Şimdi bu notların emin ellere teslim olması gerekiyor ve bu notların herkese anlatılmasıyla üzerindeki vicdan yükünün kalkacağını düşünüyordu. Bir nevi yaptıklarından pişman olduğunu herkese açıklamak istiyordu. Gerçekleri bilmeyen bir nesli uyandırıp onların aldıkları zehirden arınmalarını sağlayarak vicdanını bir an olsun rahatlatabilirdi. Yattığı yatak bir ranzaydı En küçük kızı Neslihan’ın oğlu ile küçük kızının odasıydı burası. Alt kısımda minik Yaren ve üstte ondan 11 yaş büyük abisi Serhan.

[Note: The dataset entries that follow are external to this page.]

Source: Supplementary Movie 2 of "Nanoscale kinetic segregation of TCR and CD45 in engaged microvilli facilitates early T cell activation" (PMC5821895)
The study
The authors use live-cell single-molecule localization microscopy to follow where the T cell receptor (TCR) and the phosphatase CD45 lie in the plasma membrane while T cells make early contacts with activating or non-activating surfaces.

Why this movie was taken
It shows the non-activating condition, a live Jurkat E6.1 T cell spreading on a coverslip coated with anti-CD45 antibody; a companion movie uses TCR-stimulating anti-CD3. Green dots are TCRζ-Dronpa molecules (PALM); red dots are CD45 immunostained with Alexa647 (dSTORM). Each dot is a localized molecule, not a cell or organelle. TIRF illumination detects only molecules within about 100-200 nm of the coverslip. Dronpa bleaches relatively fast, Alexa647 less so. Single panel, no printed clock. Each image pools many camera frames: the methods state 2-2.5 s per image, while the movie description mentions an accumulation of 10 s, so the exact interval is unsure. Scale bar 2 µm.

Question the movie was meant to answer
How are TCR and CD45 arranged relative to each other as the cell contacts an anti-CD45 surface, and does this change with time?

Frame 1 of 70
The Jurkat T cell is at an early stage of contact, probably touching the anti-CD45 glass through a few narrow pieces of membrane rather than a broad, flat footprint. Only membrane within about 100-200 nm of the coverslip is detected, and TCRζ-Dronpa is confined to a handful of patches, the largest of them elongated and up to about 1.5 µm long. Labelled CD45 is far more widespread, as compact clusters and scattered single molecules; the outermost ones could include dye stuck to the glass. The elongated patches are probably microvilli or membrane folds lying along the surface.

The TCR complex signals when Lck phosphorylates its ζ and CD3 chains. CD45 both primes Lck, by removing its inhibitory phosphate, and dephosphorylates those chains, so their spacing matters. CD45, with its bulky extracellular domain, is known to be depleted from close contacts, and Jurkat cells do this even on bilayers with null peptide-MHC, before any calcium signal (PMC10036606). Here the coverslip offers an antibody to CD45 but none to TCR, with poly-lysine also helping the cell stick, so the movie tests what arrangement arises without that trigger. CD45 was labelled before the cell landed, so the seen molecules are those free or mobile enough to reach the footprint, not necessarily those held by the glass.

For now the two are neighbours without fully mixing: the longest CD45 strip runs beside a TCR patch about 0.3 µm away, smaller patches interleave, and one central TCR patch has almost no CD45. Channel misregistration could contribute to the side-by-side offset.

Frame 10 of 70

Koyu ceviz ağacından yapılmış sağlam ranzayı kendisinin marangoz olduğu zamanda yapıp kızına verdiğini hatırladı. Acaba yapmadığı meslek kalmış mıydı? Teşkilatta girmek için yarım bıraktığı orta tahsilini teşkilattan çıktıktan sonra tamamlamamış ve Berberlik, Marangozluk, Sıhhi Tesisatçılık, Trikoculuk, Terzilik ve en son bir tanıdığı vasıtasıyla girdiği İstanbul Belediyesi Temizlik işleri bölümünde çöp kamyonlarının ekipler amirliği.

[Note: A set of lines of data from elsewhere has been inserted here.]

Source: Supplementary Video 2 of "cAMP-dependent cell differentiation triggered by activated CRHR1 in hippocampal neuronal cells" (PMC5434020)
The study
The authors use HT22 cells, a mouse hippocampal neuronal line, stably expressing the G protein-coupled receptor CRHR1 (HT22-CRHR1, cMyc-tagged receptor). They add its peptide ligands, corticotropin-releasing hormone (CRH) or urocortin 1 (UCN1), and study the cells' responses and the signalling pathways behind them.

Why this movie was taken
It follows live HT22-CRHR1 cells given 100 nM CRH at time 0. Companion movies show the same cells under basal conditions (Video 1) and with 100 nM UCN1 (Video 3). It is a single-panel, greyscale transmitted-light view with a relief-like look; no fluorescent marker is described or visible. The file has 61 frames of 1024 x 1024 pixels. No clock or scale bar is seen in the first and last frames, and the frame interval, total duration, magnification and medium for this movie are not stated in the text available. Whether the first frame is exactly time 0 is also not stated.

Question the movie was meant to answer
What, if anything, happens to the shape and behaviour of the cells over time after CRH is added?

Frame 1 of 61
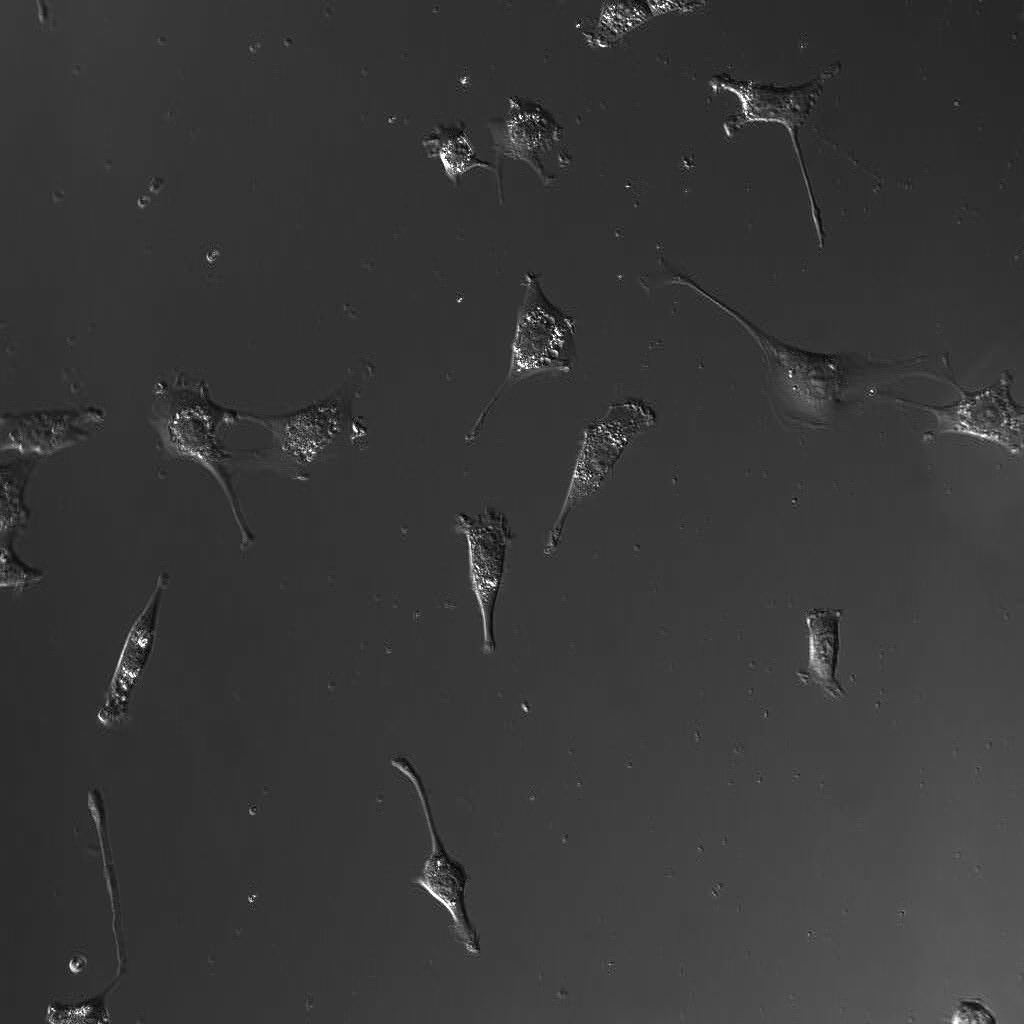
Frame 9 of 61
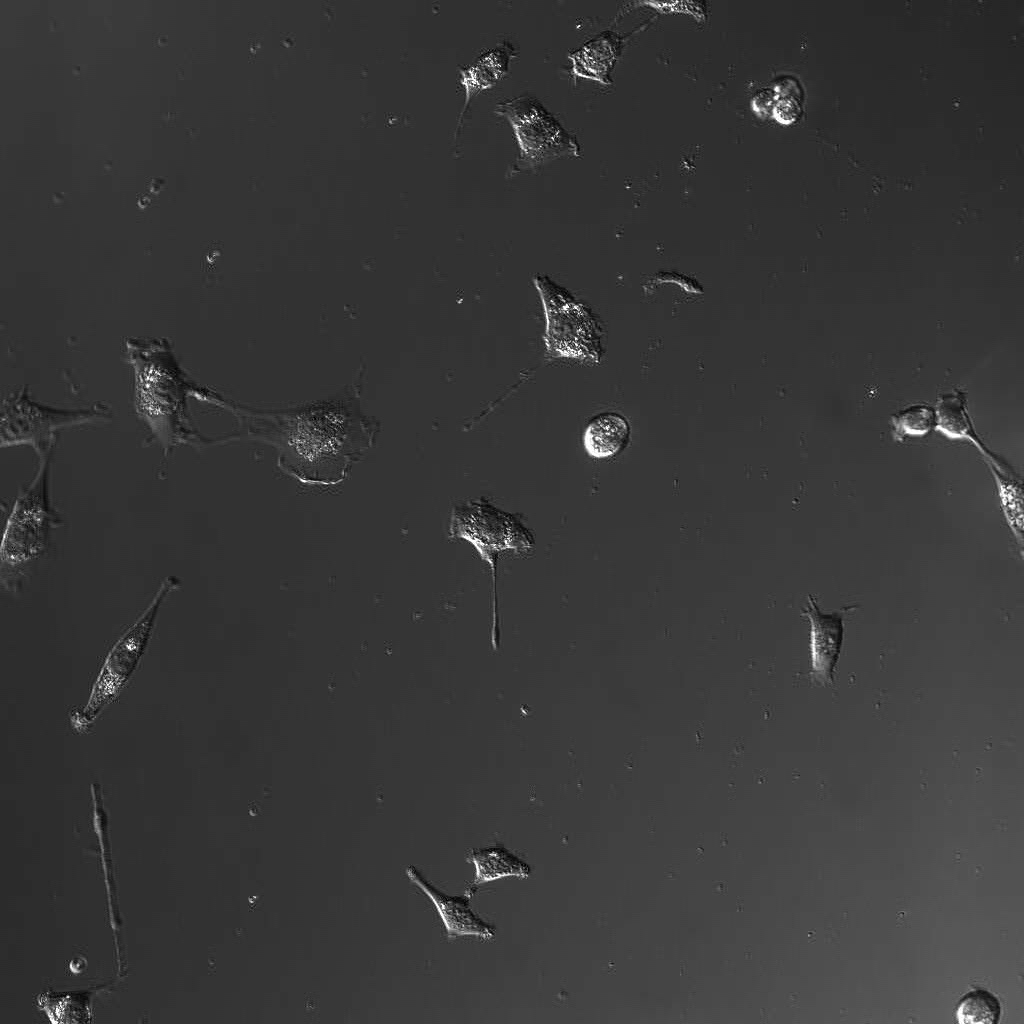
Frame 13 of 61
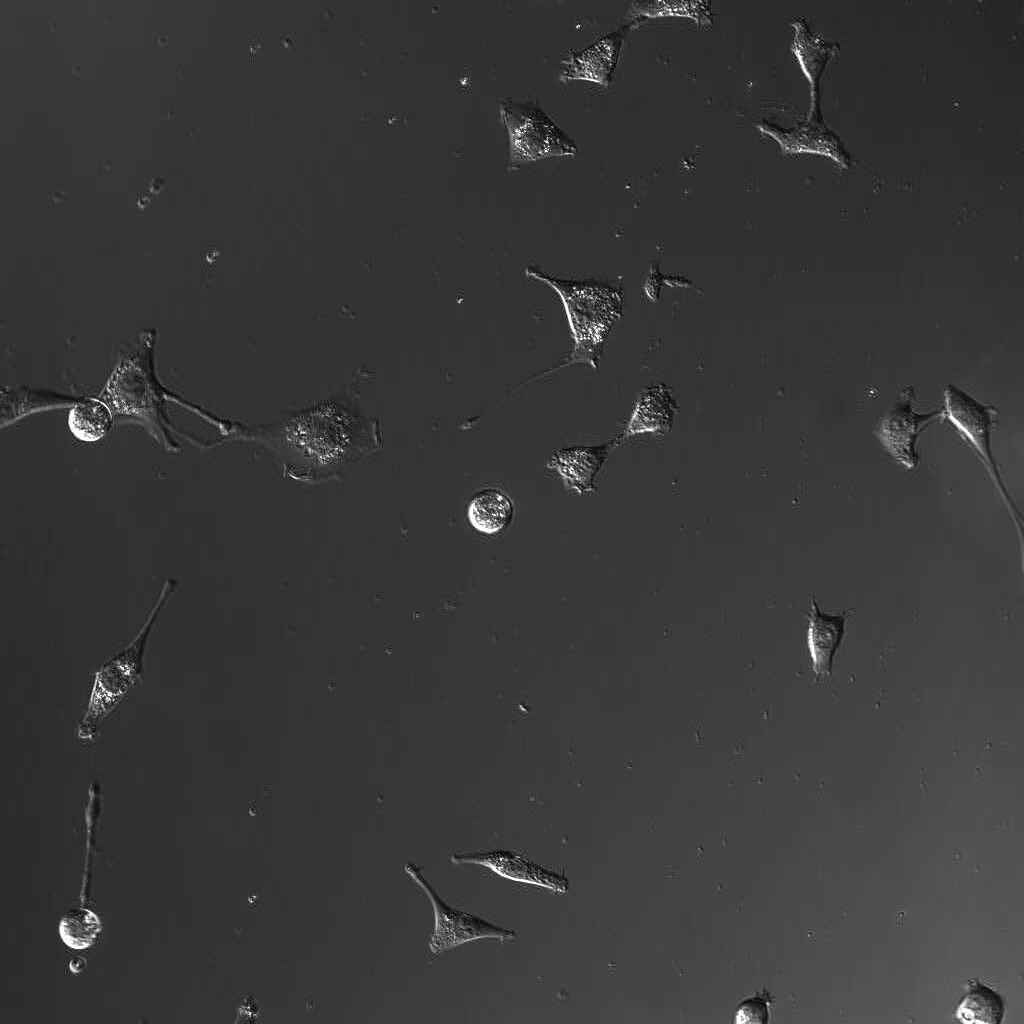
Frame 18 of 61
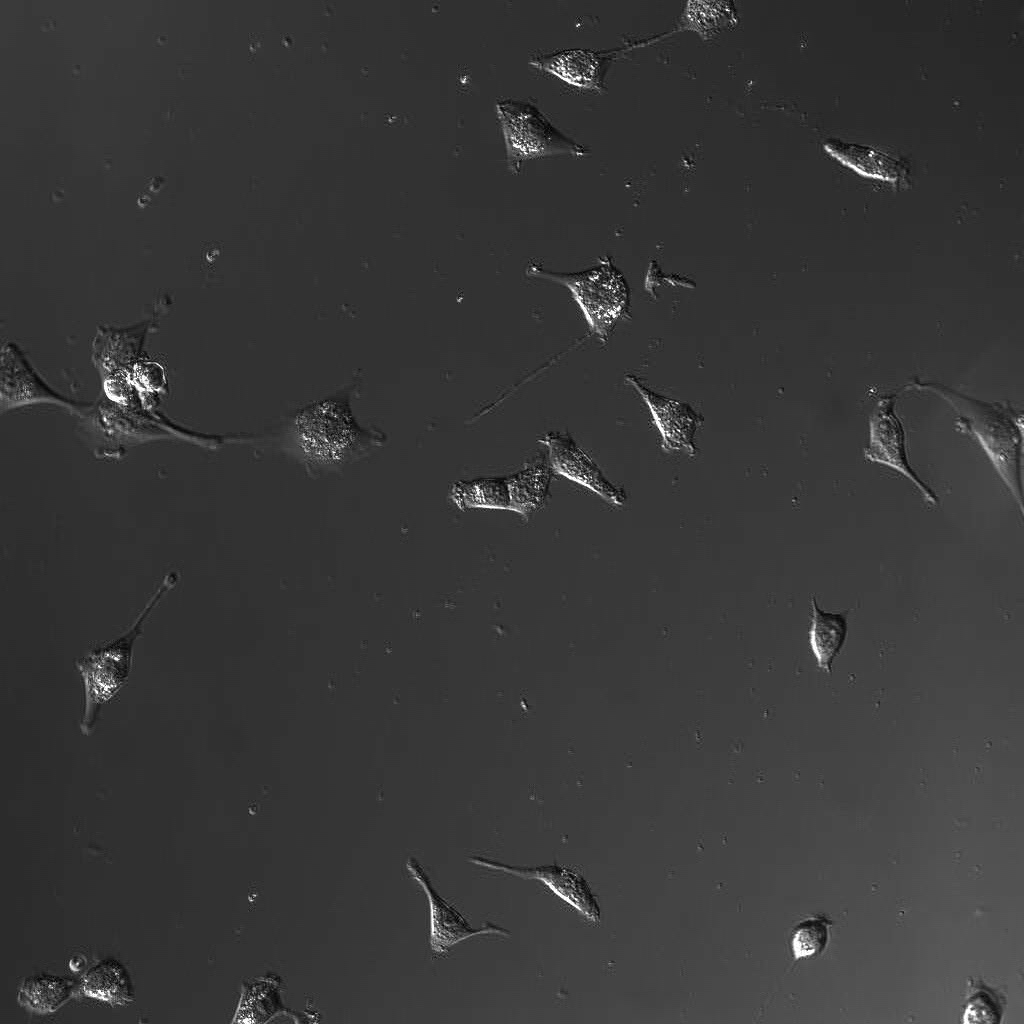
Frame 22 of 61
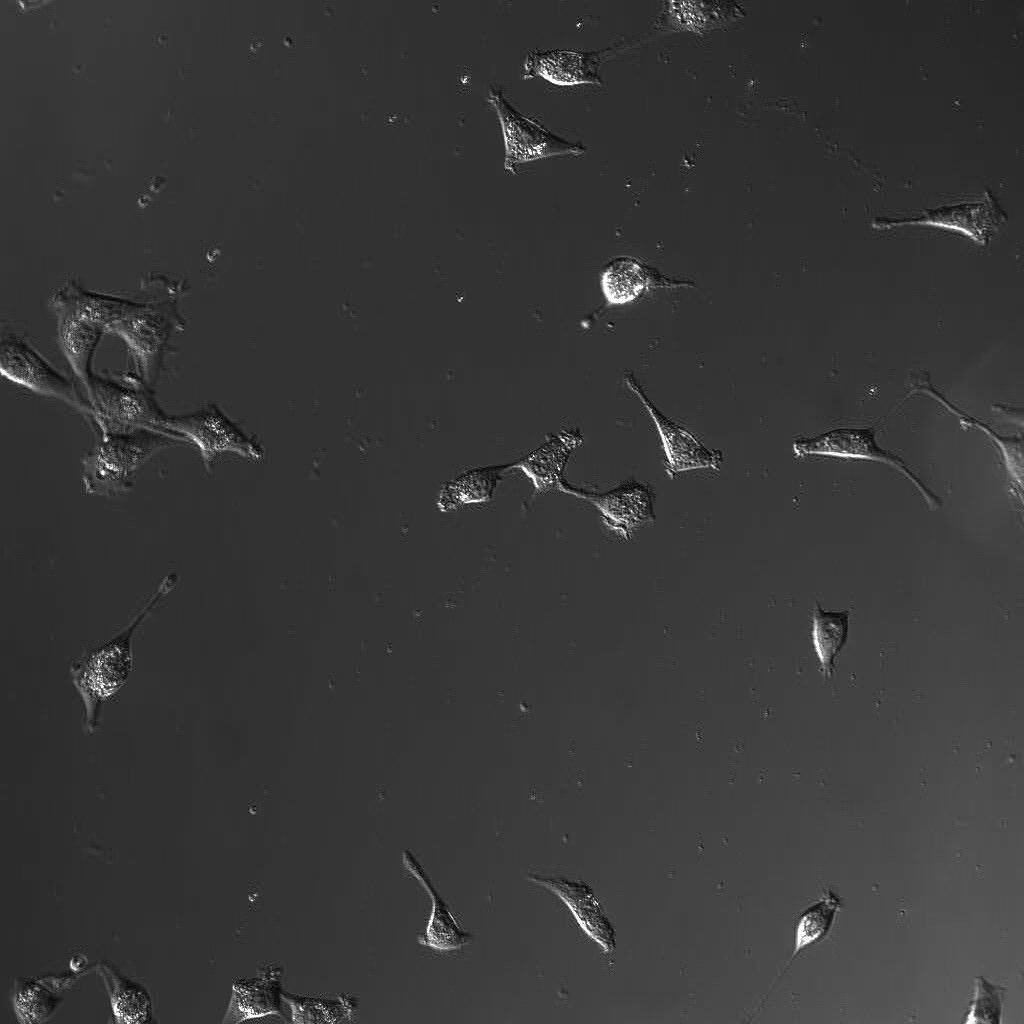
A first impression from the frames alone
Division nearly stops while the field fills up and processes lengthen. Seen: by my count about 11 cleavages fall in frames 4-25, about 3 in frames 26-38 and only about 2 (lower centre near 46, upper left near 55) in frames 39-61, although more cells are then available to divide. My notes said mitosis dominates early but did not treat the per-cell fall as a result. Most of the cells present at the start divide within the first 25 frames, which looks partly synchronous. Inference: CRHR1/cAMP signalling may slow cycle entry. Alternatives are a medium change that releases a synchronised wave, nutrient loss, or a refractory period because most cells are newborn. It matters because cell-cycle slowing with process build-up is what a differentiation-like switch would look like.

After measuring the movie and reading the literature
Early divisions fade with or without hormone
In one film of hormone-treated brain-derived cells I counted about 12 divisions in the first 8 hours and 2 in the last 7, but the one film of untreated cells went from about 13 to 2, so the fall alone does not show that the hormone slows division.

The test that the hormone reading needed was the untreated movie, and it came out against it. Blinded counts, more fields, a cell-cycle reporter and films in a stated medium are also needed and cannot be done here.

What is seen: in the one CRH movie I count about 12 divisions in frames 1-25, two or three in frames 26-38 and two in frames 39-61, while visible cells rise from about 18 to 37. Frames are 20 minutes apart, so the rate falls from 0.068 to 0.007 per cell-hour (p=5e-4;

1887 doğumluydu ve II.Abdülhamid’in iktidar yıllarıydı. Her şeyin hızla değiştiği ve imparatorluğun kimilerine göre direndiği kimilerine göre iç düşmanlarla çözüldüğü yıllardı. Ülkede bir fetret devri dönemi daha yaşanıyordu. Güçlü devletler kendilerinden daha güçsüz devletleri masa üzerinde bölüşüyor ve bu bölüşme için gerekli olan toplumsal kargaşayı bu ülkelerin içinde kurdukları çeşitli fikir cemiyetleri ile sağlıyordu. Bu cemiyetler genç neslin ilgisini çekiyor ve genelde sorunları olan birçok genç bu cemiyetlerde sorumluluklar alarak enerjilerini çeşitli siyasi meselelerle ilgilenerek harcıyorlar ve bu tip çıkar odaklarının oyuncağı oluyorlardı. Birden hüzünlendi. Kendiside bu oyunun oyuncağı olmuştu. Yıllardır biliyordu bunu ama bir türlü kendine ifade edemiyordu.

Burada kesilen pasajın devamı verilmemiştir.